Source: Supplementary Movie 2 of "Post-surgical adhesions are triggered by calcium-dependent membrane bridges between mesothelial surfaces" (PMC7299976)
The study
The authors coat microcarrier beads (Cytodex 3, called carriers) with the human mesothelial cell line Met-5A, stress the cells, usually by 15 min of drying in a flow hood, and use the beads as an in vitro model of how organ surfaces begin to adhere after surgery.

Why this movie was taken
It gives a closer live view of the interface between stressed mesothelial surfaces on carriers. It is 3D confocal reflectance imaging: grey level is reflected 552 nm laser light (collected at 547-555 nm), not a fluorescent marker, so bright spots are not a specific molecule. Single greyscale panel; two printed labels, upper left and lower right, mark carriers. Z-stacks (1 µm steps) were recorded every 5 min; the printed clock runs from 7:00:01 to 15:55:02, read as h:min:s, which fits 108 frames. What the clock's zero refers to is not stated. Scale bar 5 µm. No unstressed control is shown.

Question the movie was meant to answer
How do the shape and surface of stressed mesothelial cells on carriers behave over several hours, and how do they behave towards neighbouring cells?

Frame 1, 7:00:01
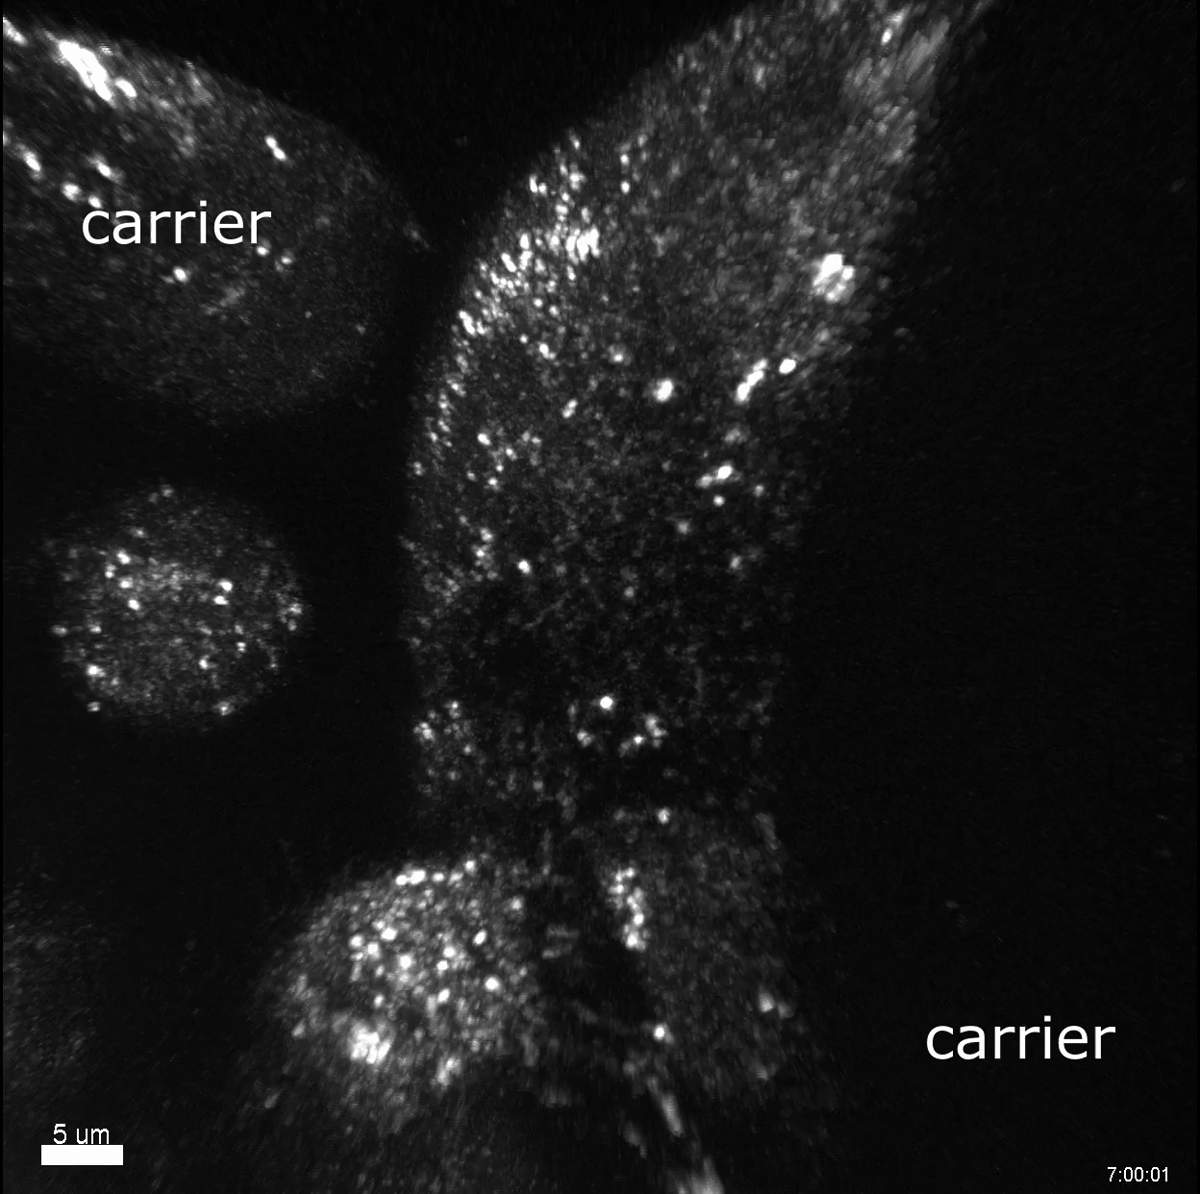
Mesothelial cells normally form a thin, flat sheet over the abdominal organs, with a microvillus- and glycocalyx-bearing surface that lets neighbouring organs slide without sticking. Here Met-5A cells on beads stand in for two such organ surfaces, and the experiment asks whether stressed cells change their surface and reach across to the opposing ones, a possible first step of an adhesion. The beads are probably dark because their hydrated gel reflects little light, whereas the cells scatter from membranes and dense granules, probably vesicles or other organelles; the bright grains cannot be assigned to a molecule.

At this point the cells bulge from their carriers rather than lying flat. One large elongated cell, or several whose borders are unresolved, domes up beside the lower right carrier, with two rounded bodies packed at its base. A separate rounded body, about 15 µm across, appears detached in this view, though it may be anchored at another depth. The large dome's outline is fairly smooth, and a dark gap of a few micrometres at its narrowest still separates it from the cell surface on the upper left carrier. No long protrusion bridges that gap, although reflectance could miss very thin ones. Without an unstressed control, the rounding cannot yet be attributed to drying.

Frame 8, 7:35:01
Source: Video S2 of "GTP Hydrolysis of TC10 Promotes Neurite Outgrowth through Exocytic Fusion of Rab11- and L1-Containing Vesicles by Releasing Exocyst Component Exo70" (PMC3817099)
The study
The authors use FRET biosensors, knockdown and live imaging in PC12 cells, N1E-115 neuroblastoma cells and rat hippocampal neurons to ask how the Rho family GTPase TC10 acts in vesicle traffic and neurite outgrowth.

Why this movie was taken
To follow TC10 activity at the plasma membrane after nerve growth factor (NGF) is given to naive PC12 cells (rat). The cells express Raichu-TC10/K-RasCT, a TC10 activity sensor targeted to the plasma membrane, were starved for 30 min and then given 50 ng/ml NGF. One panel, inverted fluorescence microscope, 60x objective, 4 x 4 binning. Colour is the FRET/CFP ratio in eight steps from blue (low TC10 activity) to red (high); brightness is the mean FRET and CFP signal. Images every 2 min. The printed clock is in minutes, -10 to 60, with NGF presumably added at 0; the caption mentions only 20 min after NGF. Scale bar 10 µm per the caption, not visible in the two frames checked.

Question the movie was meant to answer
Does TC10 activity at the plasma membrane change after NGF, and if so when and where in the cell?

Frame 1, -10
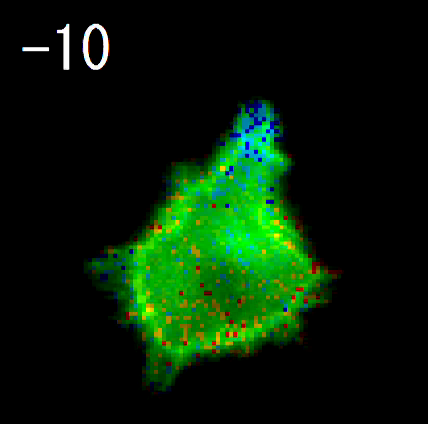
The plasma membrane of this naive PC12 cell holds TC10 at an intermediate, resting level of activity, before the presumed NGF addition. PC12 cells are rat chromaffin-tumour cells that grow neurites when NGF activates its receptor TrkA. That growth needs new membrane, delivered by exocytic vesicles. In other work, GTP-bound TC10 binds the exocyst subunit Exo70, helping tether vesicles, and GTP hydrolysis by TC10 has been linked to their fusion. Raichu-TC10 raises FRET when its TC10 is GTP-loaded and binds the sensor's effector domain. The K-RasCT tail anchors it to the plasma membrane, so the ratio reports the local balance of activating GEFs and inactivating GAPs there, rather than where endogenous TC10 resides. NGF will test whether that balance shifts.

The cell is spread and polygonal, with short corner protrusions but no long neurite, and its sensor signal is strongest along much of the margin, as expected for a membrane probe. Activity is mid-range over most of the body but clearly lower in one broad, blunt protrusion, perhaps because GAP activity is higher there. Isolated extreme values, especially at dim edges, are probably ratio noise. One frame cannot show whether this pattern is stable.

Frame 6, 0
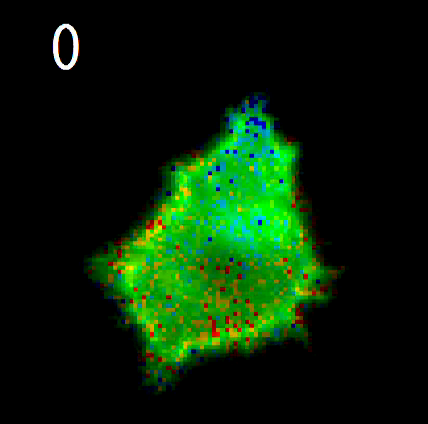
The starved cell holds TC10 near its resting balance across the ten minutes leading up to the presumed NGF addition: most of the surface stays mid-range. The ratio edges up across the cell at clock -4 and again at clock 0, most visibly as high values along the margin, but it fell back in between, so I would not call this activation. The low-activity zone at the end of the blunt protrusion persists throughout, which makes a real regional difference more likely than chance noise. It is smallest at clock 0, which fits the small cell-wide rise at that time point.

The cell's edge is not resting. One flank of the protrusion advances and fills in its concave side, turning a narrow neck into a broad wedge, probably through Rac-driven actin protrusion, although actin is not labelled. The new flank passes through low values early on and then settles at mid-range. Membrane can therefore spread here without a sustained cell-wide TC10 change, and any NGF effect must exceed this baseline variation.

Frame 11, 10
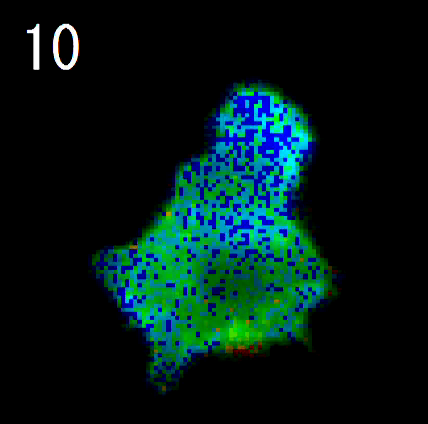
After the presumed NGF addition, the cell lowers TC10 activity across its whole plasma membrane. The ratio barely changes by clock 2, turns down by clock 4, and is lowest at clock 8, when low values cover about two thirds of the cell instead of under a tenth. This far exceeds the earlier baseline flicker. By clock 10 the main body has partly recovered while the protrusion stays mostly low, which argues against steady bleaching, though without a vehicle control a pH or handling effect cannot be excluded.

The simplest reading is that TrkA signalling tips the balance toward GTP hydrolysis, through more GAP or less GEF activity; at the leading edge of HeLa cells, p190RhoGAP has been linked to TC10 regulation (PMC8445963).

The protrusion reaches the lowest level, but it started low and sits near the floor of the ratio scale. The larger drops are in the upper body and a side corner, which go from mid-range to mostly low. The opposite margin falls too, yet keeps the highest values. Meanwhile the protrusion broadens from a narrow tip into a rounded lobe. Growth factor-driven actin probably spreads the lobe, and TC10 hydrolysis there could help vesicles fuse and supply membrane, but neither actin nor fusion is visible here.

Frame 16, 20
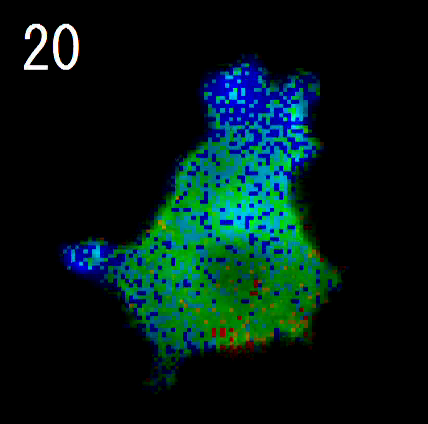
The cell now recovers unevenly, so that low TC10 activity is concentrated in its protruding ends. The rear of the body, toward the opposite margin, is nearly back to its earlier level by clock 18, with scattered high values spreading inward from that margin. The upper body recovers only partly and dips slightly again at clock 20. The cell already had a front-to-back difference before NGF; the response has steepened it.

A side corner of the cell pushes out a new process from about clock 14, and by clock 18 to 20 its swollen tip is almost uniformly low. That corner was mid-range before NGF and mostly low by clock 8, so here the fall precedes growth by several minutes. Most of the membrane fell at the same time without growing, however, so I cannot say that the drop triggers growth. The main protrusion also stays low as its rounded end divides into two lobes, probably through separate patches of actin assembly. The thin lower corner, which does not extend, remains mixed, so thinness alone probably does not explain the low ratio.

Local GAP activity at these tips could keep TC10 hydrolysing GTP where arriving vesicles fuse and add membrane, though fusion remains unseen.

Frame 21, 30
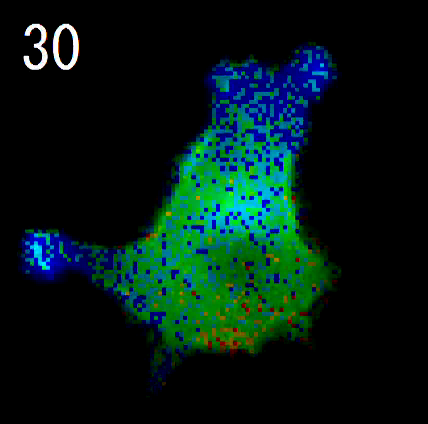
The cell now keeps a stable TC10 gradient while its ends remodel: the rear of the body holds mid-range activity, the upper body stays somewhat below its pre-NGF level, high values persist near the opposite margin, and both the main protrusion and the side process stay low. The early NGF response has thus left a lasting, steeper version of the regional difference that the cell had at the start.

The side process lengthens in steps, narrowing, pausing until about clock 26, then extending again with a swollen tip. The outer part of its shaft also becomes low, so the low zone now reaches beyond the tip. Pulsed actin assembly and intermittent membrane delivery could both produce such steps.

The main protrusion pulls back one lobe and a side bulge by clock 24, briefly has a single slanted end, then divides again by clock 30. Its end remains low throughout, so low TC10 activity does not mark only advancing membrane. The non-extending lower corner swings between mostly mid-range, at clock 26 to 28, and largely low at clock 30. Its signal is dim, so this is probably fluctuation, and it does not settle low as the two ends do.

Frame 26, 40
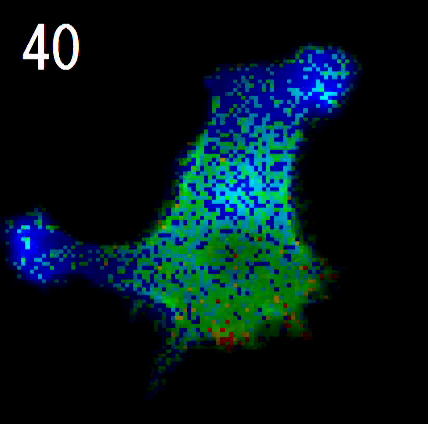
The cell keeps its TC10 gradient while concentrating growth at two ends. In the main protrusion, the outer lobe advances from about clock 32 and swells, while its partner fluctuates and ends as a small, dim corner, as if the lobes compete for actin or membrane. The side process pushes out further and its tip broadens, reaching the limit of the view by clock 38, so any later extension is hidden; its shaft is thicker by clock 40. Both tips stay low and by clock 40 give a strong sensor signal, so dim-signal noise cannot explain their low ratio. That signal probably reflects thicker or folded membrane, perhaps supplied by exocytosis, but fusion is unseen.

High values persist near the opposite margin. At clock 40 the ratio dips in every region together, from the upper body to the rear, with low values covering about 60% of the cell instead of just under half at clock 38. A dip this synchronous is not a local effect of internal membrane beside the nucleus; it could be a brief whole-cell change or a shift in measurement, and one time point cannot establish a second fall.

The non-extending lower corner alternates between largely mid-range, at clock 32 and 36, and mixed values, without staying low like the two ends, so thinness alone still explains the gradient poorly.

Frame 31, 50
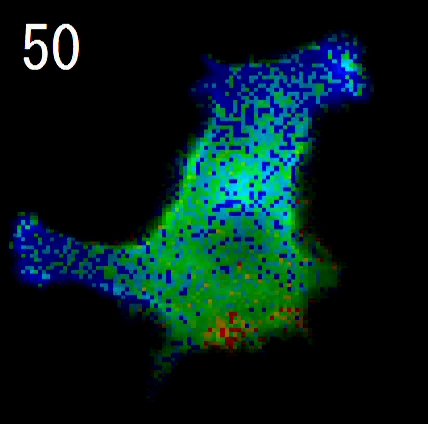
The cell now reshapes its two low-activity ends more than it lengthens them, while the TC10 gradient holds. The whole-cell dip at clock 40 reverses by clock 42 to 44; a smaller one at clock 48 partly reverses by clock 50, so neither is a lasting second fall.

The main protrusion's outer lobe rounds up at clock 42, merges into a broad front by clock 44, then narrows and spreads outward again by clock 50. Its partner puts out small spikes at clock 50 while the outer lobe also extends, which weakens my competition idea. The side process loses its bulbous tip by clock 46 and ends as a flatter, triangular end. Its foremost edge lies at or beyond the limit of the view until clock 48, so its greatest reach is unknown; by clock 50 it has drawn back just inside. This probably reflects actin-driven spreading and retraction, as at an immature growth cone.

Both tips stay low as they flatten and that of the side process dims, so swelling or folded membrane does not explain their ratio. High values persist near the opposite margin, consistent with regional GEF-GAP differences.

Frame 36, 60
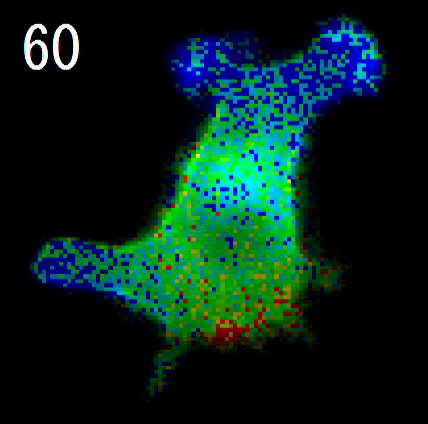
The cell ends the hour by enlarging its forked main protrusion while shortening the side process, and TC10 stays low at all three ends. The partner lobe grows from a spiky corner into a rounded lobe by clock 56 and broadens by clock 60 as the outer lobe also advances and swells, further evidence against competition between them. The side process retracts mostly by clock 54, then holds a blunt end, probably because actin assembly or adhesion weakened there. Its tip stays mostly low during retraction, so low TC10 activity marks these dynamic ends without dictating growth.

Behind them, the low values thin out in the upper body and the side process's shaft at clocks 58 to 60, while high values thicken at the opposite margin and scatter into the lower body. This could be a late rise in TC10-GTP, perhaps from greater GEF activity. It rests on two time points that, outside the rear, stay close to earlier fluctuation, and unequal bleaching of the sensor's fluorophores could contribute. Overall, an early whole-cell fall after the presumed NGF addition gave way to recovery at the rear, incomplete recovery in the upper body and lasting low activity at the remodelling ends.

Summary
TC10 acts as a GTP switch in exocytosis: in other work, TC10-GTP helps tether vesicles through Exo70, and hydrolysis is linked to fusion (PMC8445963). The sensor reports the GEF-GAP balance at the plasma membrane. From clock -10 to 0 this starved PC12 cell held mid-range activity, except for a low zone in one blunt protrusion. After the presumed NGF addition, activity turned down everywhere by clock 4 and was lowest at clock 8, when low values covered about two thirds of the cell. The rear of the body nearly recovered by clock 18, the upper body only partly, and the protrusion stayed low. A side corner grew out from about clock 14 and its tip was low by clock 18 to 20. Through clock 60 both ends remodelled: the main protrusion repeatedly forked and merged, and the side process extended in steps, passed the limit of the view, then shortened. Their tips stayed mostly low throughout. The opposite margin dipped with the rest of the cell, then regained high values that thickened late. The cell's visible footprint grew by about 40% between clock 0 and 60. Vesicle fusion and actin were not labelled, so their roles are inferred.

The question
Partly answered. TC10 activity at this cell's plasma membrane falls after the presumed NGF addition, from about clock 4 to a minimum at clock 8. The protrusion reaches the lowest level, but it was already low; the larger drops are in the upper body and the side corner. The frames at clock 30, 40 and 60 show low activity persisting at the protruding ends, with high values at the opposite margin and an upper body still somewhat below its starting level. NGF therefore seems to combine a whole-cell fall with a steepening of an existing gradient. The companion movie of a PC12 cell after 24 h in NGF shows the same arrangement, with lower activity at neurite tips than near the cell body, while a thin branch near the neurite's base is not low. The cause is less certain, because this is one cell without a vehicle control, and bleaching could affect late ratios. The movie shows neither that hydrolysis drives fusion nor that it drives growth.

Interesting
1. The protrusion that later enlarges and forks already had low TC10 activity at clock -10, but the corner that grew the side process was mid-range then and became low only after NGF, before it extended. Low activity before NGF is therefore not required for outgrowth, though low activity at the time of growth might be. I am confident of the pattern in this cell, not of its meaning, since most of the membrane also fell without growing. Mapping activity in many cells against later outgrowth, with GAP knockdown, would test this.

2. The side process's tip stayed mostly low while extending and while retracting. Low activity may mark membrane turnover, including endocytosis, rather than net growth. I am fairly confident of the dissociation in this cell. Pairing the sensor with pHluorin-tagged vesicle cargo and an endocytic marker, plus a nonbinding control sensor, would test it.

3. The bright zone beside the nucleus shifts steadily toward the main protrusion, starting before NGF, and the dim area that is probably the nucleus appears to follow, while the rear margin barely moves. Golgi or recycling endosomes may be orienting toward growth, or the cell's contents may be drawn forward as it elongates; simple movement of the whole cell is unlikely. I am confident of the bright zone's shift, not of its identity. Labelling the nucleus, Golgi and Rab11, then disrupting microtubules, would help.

──────────────────────────────

For each line of the entries that contains the word "Source", make a copy.

FINISHED TASK.
Source: Supplementary Movie 2 of "Post-surgical adhesions are triggered by calcium-dependent membrane bridges between mesothelial surfaces" (PMC7299976)
Source: Video S2 of "GTP Hydrolysis of TC10 Promotes Neurite Outgrowth through Exocytic Fusion of Rab11- and L1-Containing Vesicles by Releasing Exocyst Component Exo70" (PMC3817099)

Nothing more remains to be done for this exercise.